• [WHAT THIS TASK INVOLVES]: Your reply should be an exact copy of every entry, with the pictures removed.

START SOURCE MATERIAL

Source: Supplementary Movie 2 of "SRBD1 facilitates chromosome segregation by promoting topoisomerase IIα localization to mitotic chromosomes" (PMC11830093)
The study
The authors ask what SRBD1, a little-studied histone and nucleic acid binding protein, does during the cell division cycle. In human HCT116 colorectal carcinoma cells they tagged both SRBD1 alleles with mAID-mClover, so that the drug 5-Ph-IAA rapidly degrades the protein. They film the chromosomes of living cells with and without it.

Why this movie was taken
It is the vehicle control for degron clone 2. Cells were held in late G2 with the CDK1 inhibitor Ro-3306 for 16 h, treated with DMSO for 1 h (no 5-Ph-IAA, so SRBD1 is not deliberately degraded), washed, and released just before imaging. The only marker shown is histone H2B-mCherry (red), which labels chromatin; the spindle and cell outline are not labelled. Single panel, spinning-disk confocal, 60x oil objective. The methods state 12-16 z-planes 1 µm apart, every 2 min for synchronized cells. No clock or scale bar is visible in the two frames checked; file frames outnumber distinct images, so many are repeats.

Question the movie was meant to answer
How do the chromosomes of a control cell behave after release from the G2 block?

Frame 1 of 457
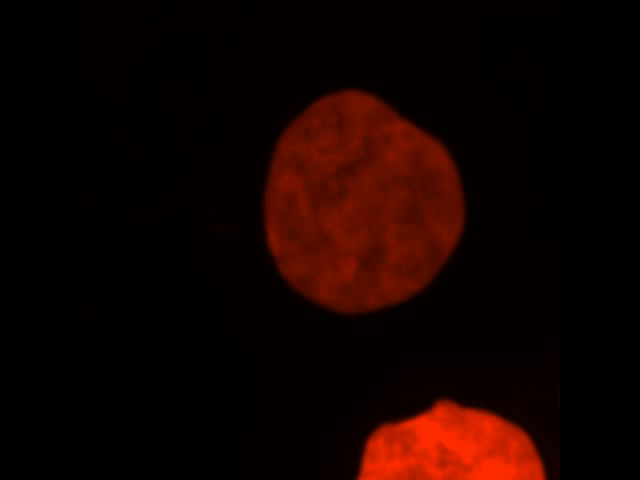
The system is a human HCT116 cell poised to divide, followed through its chromatin: H2B-mCherry sits in the nucleosomes, so its signal maps where DNA is and how tightly it is packed. By late G2 the genome has been replicated, and cyclin B-CDK1 is what normally commits the cell to mitosis. It activates condensins, which compact the sister chromatids, and drives nuclear envelope breakdown, so that spindle microtubules can capture, align and then separate the chromosomes. Ro-3306 holds CDK1 inactive; washing it out lets the kinase switch on. The experiment asks how this proceeds when SRBD1 is not deliberately degraded, as the baseline for the depleted cells.

At present the central cell still looks like G2. Its chromatin fills a large, smooth-edged nucleus as a fine mottled network, with no separate condensed threads, and the sharp boundary implies that the unlabelled nuclear envelope is intact. The darker patches are chromatin-poor, and some are probably nucleoli. CDK1 activity has therefore probably not yet risen enough to drive visible condensation. The neighbour, only partly in view, is also undivided; its much stronger signal most likely reflects higher H2B-mCherry expression, since its chromatin is not resolved into chromosomes either.

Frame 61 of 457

END SOURCE MATERIAL

• [ANSWER FOR THIS EXERCISE]:
Source: Supplementary Movie 2 of "SRBD1 facilitates chromosome segregation by promoting topoisomerase IIα localization to mitotic chromosomes" (PMC11830093)
The study
The authors ask what SRBD1, a little-studied histone and nucleic acid binding protein, does during the cell division cycle. In human HCT116 colorectal carcinoma cells they tagged both SRBD1 alleles with mAID-mClover, so that the drug 5-Ph-IAA rapidly degrades the protein. They film the chromosomes of living cells with and without it.

Why this movie was taken
It is the vehicle control for degron clone 2. Cells were held in late G2 with the CDK1 inhibitor Ro-3306 for 16 h, treated with DMSO for 1 h (no 5-Ph-IAA, so SRBD1 is not deliberately degraded), washed, and released just before imaging. The only marker shown is histone H2B-mCherry (red), which labels chromatin; the spindle and cell outline are not labelled. Single panel, spinning-disk confocal, 60x oil objective. The methods state 12-16 z-planes 1 µm apart, every 2 min for synchronized cells. No clock or scale bar is visible in the two frames checked; file frames outnumber distinct images, so many are repeats.

Question the movie was meant to answer
How do the chromosomes of a control cell behave after release from the G2 block?

Frame 1 of 457
The system is a human HCT116 cell poised to divide, followed through its chromatin: H2B-mCherry sits in the nucleosomes, so its signal maps where DNA is and how tightly it is packed. By late G2 the genome has been replicated, and cyclin B-CDK1 is what normally commits the cell to mitosis. It activates condensins, which compact the sister chromatids, and drives nuclear envelope breakdown, so that spindle microtubules can capture, align and then separate the chromosomes. Ro-3306 holds CDK1 inactive; washing it out lets the kinase switch on. The experiment asks how this proceeds when SRBD1 is not deliberately degraded, as the baseline for the depleted cells.

At present the central cell still looks like G2. Its chromatin fills a large, smooth-edged nucleus as a fine mottled network, with no separate condensed threads, and the sharp boundary implies that the unlabelled nuclear envelope is intact. The darker patches are chromatin-poor, and some are probably nucleoli. CDK1 activity has therefore probably not yet risen enough to drive visible condensation. The neighbour, only partly in view, is also undivided; its much stronger signal most likely reflects higher H2B-mCherry expression, since its chromatin is not resolved into chromosomes either.

Frame 61 of 457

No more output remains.